─── DATASET RECORDS
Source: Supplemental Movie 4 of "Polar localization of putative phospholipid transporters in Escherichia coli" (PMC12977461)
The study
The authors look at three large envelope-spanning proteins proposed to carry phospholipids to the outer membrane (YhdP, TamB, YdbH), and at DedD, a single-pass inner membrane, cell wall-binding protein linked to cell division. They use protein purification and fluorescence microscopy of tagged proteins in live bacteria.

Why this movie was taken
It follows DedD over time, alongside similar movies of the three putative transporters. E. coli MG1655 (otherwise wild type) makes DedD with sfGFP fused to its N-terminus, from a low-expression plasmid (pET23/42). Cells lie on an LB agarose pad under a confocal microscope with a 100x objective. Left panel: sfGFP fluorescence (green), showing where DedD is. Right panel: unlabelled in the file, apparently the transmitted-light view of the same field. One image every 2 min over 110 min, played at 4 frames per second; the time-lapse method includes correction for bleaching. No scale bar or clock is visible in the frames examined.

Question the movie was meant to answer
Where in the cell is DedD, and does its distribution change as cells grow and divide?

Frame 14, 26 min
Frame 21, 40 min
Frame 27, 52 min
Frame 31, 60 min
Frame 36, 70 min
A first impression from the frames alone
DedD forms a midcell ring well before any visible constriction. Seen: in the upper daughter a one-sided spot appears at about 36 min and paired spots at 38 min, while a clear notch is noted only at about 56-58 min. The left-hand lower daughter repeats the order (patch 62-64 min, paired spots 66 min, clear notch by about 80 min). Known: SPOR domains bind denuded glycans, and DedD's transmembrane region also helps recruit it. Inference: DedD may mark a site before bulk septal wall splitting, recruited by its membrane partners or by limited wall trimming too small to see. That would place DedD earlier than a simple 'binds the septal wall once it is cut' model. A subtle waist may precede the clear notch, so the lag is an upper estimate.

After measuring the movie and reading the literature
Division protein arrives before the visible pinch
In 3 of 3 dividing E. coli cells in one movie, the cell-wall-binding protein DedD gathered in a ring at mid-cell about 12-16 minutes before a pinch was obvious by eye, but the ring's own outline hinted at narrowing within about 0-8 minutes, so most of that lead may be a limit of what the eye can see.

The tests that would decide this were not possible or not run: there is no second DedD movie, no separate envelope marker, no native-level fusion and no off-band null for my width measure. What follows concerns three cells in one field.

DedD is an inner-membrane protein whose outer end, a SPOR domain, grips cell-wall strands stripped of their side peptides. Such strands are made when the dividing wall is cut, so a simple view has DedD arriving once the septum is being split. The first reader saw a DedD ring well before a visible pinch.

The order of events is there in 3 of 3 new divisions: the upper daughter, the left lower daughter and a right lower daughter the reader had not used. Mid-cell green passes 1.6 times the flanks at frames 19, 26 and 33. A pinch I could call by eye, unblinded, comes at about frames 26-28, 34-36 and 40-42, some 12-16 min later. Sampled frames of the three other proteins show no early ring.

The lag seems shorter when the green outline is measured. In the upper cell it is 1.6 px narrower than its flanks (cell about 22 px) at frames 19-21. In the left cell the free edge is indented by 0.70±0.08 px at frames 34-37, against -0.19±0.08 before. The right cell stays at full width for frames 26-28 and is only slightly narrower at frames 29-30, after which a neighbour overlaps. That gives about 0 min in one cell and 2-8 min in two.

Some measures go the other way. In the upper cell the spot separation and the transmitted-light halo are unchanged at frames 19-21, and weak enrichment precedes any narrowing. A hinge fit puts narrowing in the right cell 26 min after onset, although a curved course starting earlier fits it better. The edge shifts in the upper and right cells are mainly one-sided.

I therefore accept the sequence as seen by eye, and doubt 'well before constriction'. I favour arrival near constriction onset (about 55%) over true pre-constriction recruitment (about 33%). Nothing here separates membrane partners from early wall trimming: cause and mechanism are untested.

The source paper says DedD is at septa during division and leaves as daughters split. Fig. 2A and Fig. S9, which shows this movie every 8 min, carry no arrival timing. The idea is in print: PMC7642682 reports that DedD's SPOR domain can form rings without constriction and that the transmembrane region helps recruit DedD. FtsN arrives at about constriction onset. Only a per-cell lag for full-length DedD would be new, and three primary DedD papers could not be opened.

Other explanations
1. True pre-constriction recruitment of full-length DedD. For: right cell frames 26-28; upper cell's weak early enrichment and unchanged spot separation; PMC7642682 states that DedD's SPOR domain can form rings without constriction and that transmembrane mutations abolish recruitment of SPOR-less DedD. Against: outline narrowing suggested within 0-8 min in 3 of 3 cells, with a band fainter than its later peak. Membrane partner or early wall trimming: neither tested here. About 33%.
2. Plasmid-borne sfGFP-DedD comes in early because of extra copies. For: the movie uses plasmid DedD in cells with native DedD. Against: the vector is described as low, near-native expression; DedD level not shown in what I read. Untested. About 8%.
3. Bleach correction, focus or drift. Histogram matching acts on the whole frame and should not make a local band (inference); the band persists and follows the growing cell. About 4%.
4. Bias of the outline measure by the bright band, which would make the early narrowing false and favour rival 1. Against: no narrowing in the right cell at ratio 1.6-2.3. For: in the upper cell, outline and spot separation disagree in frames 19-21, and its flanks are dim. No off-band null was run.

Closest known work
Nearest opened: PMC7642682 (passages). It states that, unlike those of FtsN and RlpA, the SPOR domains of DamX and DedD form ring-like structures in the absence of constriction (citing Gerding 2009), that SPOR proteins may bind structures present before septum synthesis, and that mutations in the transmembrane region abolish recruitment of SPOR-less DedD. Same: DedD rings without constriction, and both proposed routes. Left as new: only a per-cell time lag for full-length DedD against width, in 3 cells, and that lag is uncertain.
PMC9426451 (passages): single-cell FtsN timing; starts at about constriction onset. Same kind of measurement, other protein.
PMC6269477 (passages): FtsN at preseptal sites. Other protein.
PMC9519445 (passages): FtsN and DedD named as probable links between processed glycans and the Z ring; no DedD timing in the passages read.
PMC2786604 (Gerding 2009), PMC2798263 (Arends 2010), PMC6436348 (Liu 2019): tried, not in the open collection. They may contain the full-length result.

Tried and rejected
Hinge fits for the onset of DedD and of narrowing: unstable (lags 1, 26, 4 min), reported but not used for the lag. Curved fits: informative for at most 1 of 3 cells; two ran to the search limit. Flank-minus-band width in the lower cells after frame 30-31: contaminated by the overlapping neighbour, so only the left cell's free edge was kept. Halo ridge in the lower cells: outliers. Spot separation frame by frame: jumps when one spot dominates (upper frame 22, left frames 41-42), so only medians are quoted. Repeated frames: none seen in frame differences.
──────
─── DATASET RECORDS
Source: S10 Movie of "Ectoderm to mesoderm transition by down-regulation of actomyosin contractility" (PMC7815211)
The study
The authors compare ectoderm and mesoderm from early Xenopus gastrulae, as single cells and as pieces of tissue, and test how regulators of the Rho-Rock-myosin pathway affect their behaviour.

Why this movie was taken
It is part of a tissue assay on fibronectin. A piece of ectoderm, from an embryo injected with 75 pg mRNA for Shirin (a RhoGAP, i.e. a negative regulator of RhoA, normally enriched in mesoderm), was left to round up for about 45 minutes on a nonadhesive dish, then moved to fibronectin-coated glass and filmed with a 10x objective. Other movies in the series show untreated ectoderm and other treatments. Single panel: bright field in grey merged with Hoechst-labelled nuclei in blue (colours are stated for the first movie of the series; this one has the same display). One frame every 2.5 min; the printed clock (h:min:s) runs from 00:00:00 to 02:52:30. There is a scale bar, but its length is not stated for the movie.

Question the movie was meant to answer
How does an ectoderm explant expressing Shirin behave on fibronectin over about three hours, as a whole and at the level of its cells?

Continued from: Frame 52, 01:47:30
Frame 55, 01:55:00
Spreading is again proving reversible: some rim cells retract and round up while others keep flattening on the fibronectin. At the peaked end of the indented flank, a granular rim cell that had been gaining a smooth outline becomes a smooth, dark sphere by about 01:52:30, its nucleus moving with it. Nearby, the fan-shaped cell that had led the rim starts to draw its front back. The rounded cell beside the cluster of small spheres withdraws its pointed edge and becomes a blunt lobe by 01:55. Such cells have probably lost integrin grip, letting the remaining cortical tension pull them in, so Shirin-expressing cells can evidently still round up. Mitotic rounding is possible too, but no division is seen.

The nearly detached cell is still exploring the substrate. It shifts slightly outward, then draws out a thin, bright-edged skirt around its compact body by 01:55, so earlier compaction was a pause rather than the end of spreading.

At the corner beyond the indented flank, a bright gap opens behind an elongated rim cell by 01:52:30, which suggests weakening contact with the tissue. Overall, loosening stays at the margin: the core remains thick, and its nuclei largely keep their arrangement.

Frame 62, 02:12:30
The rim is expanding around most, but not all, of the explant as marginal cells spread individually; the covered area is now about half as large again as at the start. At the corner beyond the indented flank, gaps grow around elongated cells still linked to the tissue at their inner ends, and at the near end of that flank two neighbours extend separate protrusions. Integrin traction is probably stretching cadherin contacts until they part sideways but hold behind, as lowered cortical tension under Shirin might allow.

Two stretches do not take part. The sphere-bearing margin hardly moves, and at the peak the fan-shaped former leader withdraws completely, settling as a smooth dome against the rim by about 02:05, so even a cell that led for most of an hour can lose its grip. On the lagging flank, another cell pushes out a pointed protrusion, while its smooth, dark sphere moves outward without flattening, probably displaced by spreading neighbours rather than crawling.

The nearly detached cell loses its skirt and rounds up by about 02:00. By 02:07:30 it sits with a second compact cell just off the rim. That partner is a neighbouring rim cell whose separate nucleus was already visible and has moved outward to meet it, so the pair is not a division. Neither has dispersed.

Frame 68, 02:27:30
──────
:: WHAT YOU ARE ASKED TO DO ::
If a line in the material above contains "authors", show that line.

:: OUTPUT FOR THIS TASK ::
The authors look at three large envelope-spanning proteins proposed to carry phospholipids to the outer membrane (YhdP, TamB, YdbH), and at DedD, a single-pass inner membrane, cell wall-binding protein linked to cell division. They use protein purification and fluorescence microscopy of tagged proteins in live bacteria.
The authors compare ectoderm and mesoderm from early Xenopus gastrulae, as single cells and as pieces of tissue, and test how regulators of the Rho-Rock-myosin pathway affect their behaviour.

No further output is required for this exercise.